Exercise directions: Since the pictures are not wanted, copy only the text of every record exactly.

######

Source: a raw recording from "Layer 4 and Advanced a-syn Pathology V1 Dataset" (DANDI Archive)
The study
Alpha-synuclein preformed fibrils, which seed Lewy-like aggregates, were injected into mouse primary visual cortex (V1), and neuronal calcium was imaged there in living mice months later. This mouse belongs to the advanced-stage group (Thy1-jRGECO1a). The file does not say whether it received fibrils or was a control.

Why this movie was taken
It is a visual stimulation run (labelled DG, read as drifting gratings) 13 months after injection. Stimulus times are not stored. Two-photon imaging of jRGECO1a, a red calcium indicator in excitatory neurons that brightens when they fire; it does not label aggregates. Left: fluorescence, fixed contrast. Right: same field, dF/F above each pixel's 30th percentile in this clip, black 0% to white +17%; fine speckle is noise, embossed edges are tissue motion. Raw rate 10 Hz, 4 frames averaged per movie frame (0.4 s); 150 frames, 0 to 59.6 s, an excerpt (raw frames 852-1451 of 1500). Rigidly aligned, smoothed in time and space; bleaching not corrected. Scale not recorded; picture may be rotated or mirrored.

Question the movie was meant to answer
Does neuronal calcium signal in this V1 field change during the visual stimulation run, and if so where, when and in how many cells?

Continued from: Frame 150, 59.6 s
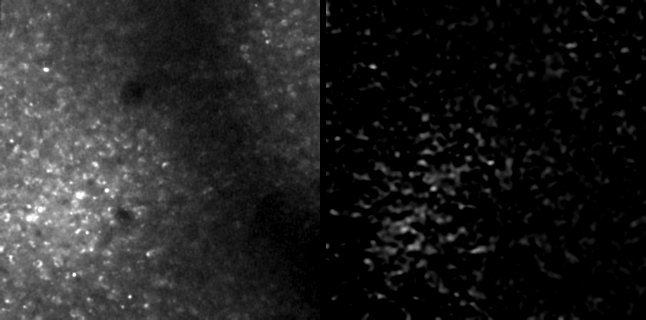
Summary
Excitatory V1 neurons report spiking through jRGECO1a: calcium enters, the indicator brightens, then calcium is cleared. Here most individual somata showed no distinct transient. The cell-rich region instead rose and fell by a few percent, at most about 10% peak to trough, about twelve times, with peaks near 3.2, 6.8, 11.6, 15.2, 21.6, 28, 33, 36.4, 40.8, 45-47.6, 51.2 and 58.8 s. The intervals were irregular, averaging about 5 s. The signal was diffuse and graded, strongest in the cell-rich region and weaker in the shadow band, as summed neuropil could be. Across the clip the far upper corner was neither reliably opposed nor coupled to it; a see-saw appeared only in some cycles, notably near 10.4, 21.6, 28 and 32.4 s. Residual sideways displacement explained only about 6% of the variation. The vessel core looked dark at peaks mainly because labelled tissue brightened around it. Depth movement and blood-volume change remain possible contributors.

Two cell-sized sources behaved differently. One, on a dim soma beside a constantly bright cell, climbed from 48.8 s to roughly 90% above rest at 50.4 to 50.8 s and faded by 55.2 s. The other, in the vessel shadow, was bright in the first 6 s, again at about 11 to 15 s, and for 7 to 8 s from 50.8 s, always at the same place. A third, across the band, probably fired briefly at 5.6 to 8.8 s. Signal outside the cell-rich region was lower at the end, possibly through bleaching.

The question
The movie answers this partly. Signal changes repeatedly, mainly in the cell-rich region, but these changes cannot be assigned securely to neuronal calcium. The 9.6 s frame shows smeared somata with dark pits in dF/F, the 34.0 s frame a low, and the 59.6 s frame patchy signal broken into streaks. Two sources showed convincing single-cell activity, clearest at 50.4 s and 54.4 s; the shadow-band one lacks a clear resting soma, but its recurrence strengthens it. The third is a single dim event. Other spots mostly sat on bright puncta, moving edges or somata that followed the shared signal. No widespread somatic response appeared, but small ones could be hidden. Without stimulus times or treatment, neither visual drive nor pathology can be judged.

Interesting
1. The cell-rich region fluctuates loosely every 3 to 7.5 s. In mouse V1, neuropil activity is highly correlated over at least 200 µm and depends on brain state (PMC5519560), so neuropil driven by gratings or arousal is a good candidate. Calcium-insensitive GFP in V1 also changes with running and gratings, by about 1% on average at running onset (PMC12119086); the swings here are larger, but vasomotion and body movement are not excluded. I am confident that it recurs, but not of its cause. Stimulus, running and pupil records, plus a calcium-insensitive marker and a z-stack, would separate these.

2. The shadow-band source has at least three bright periods and a silent stretch from about 24 to 48 s. The last lasts far longer than jRGECO1a's half-decay of 110 to 180 ms after gratings in Thy1 lines (PMC6181368). Sustained or repeated firing is probable; slow calcium clearance or altered excitability is possible. I am fairly sure that it is neuronal, because it returns at one site independently of the shared signal. Repeated trials, higher magnification and targeted electrical recording would test this.

3. Many compact puncta stay bright throughout. Lysosomal indicator accumulation, shown with LAMP1 for jRGECO1a (PMC4846379) and reported in Thy1 lines (PMC6181368), is one explanation. However, the brightness of many compact spots above their surroundings rises and falls with the shared signal, which inert indicator should not do unless focus or optical path changes; some may be small active somata. I am sure that they persist, but unsure what they are. LAMP1 and phospho-synuclein staining of the same field, compared between fibril and control mice, would identify them and show whether pathology matters.

######

Answer for this exercise:
Source: a raw recording from "Layer 4 and Advanced a-syn Pathology V1 Dataset" (DANDI Archive)
The study
Alpha-synuclein preformed fibrils, which seed Lewy-like aggregates, were injected into mouse primary visual cortex (V1), and neuronal calcium was imaged there in living mice months later. This mouse belongs to the advanced-stage group (Thy1-jRGECO1a). The file does not say whether it received fibrils or was a control.

Why this movie was taken
It is a visual stimulation run (labelled DG, read as drifting gratings) 13 months after injection. Stimulus times are not stored. Two-photon imaging of jRGECO1a, a red calcium indicator in excitatory neurons that brightens when they fire; it does not label aggregates. Left: fluorescence, fixed contrast. Right: same field, dF/F above each pixel's 30th percentile in this clip, black 0% to white +17%; fine speckle is noise, embossed edges are tissue motion. Raw rate 10 Hz, 4 frames averaged per movie frame (0.4 s); 150 frames, 0 to 59.6 s, an excerpt (raw frames 852-1451 of 1500). Rigidly aligned, smoothed in time and space; bleaching not corrected. Scale not recorded; picture may be rotated or mirrored.

Question the movie was meant to answer
Does neuronal calcium signal in this V1 field change during the visual stimulation run, and if so where, when and in how many cells?

Continued from: Frame 150, 59.6 s
Summary
Excitatory V1 neurons report spiking through jRGECO1a: calcium enters, the indicator brightens, then calcium is cleared. Here most individual somata showed no distinct transient. The cell-rich region instead rose and fell by a few percent, at most about 10% peak to trough, about twelve times, with peaks near 3.2, 6.8, 11.6, 15.2, 21.6, 28, 33, 36.4, 40.8, 45-47.6, 51.2 and 58.8 s. The intervals were irregular, averaging about 5 s. The signal was diffuse and graded, strongest in the cell-rich region and weaker in the shadow band, as summed neuropil could be. Across the clip the far upper corner was neither reliably opposed nor coupled to it; a see-saw appeared only in some cycles, notably near 10.4, 21.6, 28 and 32.4 s. Residual sideways displacement explained only about 6% of the variation. The vessel core looked dark at peaks mainly because labelled tissue brightened around it. Depth movement and blood-volume change remain possible contributors.

Two cell-sized sources behaved differently. One, on a dim soma beside a constantly bright cell, climbed from 48.8 s to roughly 90% above rest at 50.4 to 50.8 s and faded by 55.2 s. The other, in the vessel shadow, was bright in the first 6 s, again at about 11 to 15 s, and for 7 to 8 s from 50.8 s, always at the same place. A third, across the band, probably fired briefly at 5.6 to 8.8 s. Signal outside the cell-rich region was lower at the end, possibly through bleaching.

The question
The movie answers this partly. Signal changes repeatedly, mainly in the cell-rich region, but these changes cannot be assigned securely to neuronal calcium. The 9.6 s frame shows smeared somata with dark pits in dF/F, the 34.0 s frame a low, and the 59.6 s frame patchy signal broken into streaks. Two sources showed convincing single-cell activity, clearest at 50.4 s and 54.4 s; the shadow-band one lacks a clear resting soma, but its recurrence strengthens it. The third is a single dim event. Other spots mostly sat on bright puncta, moving edges or somata that followed the shared signal. No widespread somatic response appeared, but small ones could be hidden. Without stimulus times or treatment, neither visual drive nor pathology can be judged.

Interesting
1. The cell-rich region fluctuates loosely every 3 to 7.5 s. In mouse V1, neuropil activity is highly correlated over at least 200 µm and depends on brain state (PMC5519560), so neuropil driven by gratings or arousal is a good candidate. Calcium-insensitive GFP in V1 also changes with running and gratings, by about 1% on average at running onset (PMC12119086); the swings here are larger, but vasomotion and body movement are not excluded. I am confident that it recurs, but not of its cause. Stimulus, running and pupil records, plus a calcium-insensitive marker and a z-stack, would separate these.

2. The shadow-band source has at least three bright periods and a silent stretch from about 24 to 48 s. The last lasts far longer than jRGECO1a's half-decay of 110 to 180 ms after gratings in Thy1 lines (PMC6181368). Sustained or repeated firing is probable; slow calcium clearance or altered excitability is possible. I am fairly sure that it is neuronal, because it returns at one site independently of the shared signal. Repeated trials, higher magnification and targeted electrical recording would test this.

3. Many compact puncta stay bright throughout. Lysosomal indicator accumulation, shown with LAMP1 for jRGECO1a (PMC4846379) and reported in Thy1 lines (PMC6181368), is one explanation. However, the brightness of many compact spots above their surroundings rises and falls with the shared signal, which inert indicator should not do unless focus or optical path changes; some may be small active somata. I am sure that they persist, but unsure what they are. LAMP1 and phospho-synuclein staining of the same field, compared between fibril and control mice, would identify them and show whether pathology matters.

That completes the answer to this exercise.